Différences de fiscalité
Dans l’ancien, l’acheteur paie donc principalement l’ITP, avec un taux régional. Dans le neuf, il paie la TVA et l’AJD. C’est cette distinction qui doit structurer toute explication claire sur les frais d’acquisition en Espagne.
Différences de budget global
L’achat dans l’ancien peut séduire par sa disponibilité immédiate, son emplacement ou le charme du bien. Le neuf attire davantage les acquéreurs à la recherche de prestations modernes, d’un meilleur niveau énergétique ou d’un logement sans travaux immédiats. Dans les deux cas, il faut raisonner en coût global et non en seul prix affiché.
Cas pratique : budget à prévoir pour un achat immobilier en Espagne
Prenons un exemple simple pour visualiser l’enveloppe à prévoir. Pour un achat immobilier à 200 000 €, il faut non seulement tenir compte du prix du bien, mais aussi des taxes, des frais de notaire, du registre, de la gestion et, si nécessaire, des frais liés au financement. Idealista donne justement l’exemple d’un logement neuf à Orihuela Costa à 250 000 €, soit 25 000 € de TVA et 1 500 € d’AJD, soit un total de 26 500 € de taxes plus les autres annexes cités plus haut.
Dans l’ancien, le raisonnement est le même : le coût total dépendra surtout du taux d’ITP applicable dans la région où se situe le bien.

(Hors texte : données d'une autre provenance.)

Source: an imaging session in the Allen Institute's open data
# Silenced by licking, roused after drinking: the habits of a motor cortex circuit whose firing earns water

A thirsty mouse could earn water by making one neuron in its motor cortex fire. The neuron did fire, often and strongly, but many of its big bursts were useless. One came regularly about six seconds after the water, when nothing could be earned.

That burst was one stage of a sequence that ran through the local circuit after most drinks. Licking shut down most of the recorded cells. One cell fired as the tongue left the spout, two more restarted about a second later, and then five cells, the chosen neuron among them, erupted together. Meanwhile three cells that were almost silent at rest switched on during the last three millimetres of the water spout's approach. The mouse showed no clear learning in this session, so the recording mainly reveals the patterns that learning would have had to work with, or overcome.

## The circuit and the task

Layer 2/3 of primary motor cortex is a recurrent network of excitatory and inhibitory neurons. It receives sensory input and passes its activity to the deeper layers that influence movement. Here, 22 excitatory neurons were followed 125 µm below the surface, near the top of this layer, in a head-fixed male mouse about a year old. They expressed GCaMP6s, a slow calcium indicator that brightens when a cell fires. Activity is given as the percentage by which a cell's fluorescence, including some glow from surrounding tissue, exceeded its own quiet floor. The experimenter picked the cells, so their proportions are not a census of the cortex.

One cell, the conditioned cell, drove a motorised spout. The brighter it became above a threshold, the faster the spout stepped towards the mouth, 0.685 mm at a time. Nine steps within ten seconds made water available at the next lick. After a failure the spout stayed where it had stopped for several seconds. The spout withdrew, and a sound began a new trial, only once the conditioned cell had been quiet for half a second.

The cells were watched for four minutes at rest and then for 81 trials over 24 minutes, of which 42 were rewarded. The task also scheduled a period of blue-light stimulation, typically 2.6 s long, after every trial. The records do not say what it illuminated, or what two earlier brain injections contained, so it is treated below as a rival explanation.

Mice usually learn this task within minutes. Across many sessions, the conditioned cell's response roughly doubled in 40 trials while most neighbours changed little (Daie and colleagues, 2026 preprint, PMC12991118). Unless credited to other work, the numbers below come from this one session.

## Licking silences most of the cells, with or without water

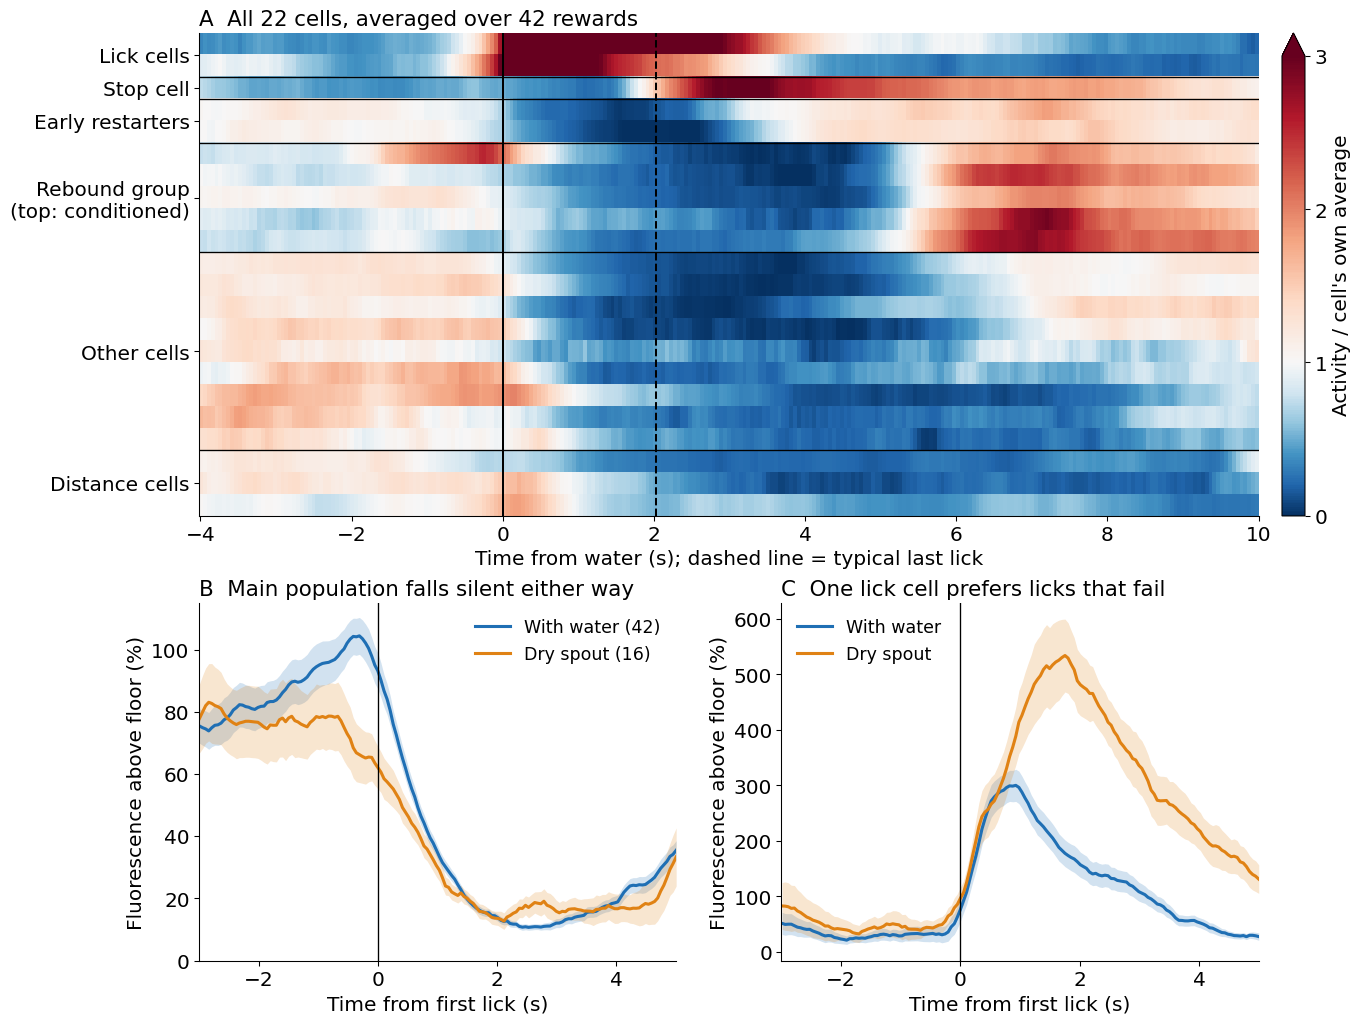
Between 1.5 and 3 s after water arrived, 18 of the 22 cells were reliably less active than at randomly chosen times (panel A). Most retained less than a third of their usual signal, and the conditioned cell retained 17%. Twelve cells that tended to fluctuate together, called the main population here, dropped from an average of 75% above floor to 12%. They fell below half their usual level after every one of the 42 rewards. Two of the other six were distance cells, described below, whose preferred spout positions had simply been passed.

Water was not needed. The tongue could already reach the spout at step eight, one step too early, and the mouse made 16 distinct bouts of dry licking. These brought the main population down to 16%, although a typical dry bout had only 7 licks against 18 for a drink (panel B). The decline began around the first tongue contact, with no reliable drop in advance.

The blue light does not account for this. The silence was complete before the light period began, and light periods without licking left activity intact (62% before, 71% during).

Brain movement is a harder rival. Licking shifted the tissue by about 1 µm sideways and 2 µm in depth, and it settled only three to four seconds after the last lick, about when the silence ended. Similar depth shifts away from licking barely changed the signal. Sideways shifts without recorded licks did coincide with a halving of activity, which could mean either licks that missed the spout or some artefact. Yet two cells brightened strongly as the others dimmed, and the dimmed cells recovered seconds apart. A small common displacement explains neither fact well.

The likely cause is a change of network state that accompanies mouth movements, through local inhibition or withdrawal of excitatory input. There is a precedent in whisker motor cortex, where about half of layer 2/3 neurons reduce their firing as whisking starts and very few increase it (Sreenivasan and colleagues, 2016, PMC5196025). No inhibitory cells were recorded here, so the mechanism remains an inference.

Bon à savoir avant d’acheter
Quel apport prévoir ?
En Espagne, le financement bancaire couvre souvent jusqu’à 70 % de la valeur du bien expertisée par la banque. Cela signifie que l’acquéreur doit généralement disposer d’un apport pour financer une partie du prix, mais aussi l’ensemble ou la majorité des frais d’acquisition. C’est pourquoi il est souvent recommandé d’anticiper un apport global significatif avant de lancer son projet.
Conclusion
Les frais d’acquisition en Espagne ne se résument jamais au prix affiché du bien. Selon qu’il s’agisse d’un logement ancien ou neuf, l’acquéreur devra supporter soit l’ITP, soit la TVA et l’AJD, ainsi que les frais de notaire, de registre, de gestion et, le cas échéant, certains frais liés au prêt. Bien anticiper ces postes permet d’éviter les mauvaises surprises et de budgétiser son projet de manière réaliste.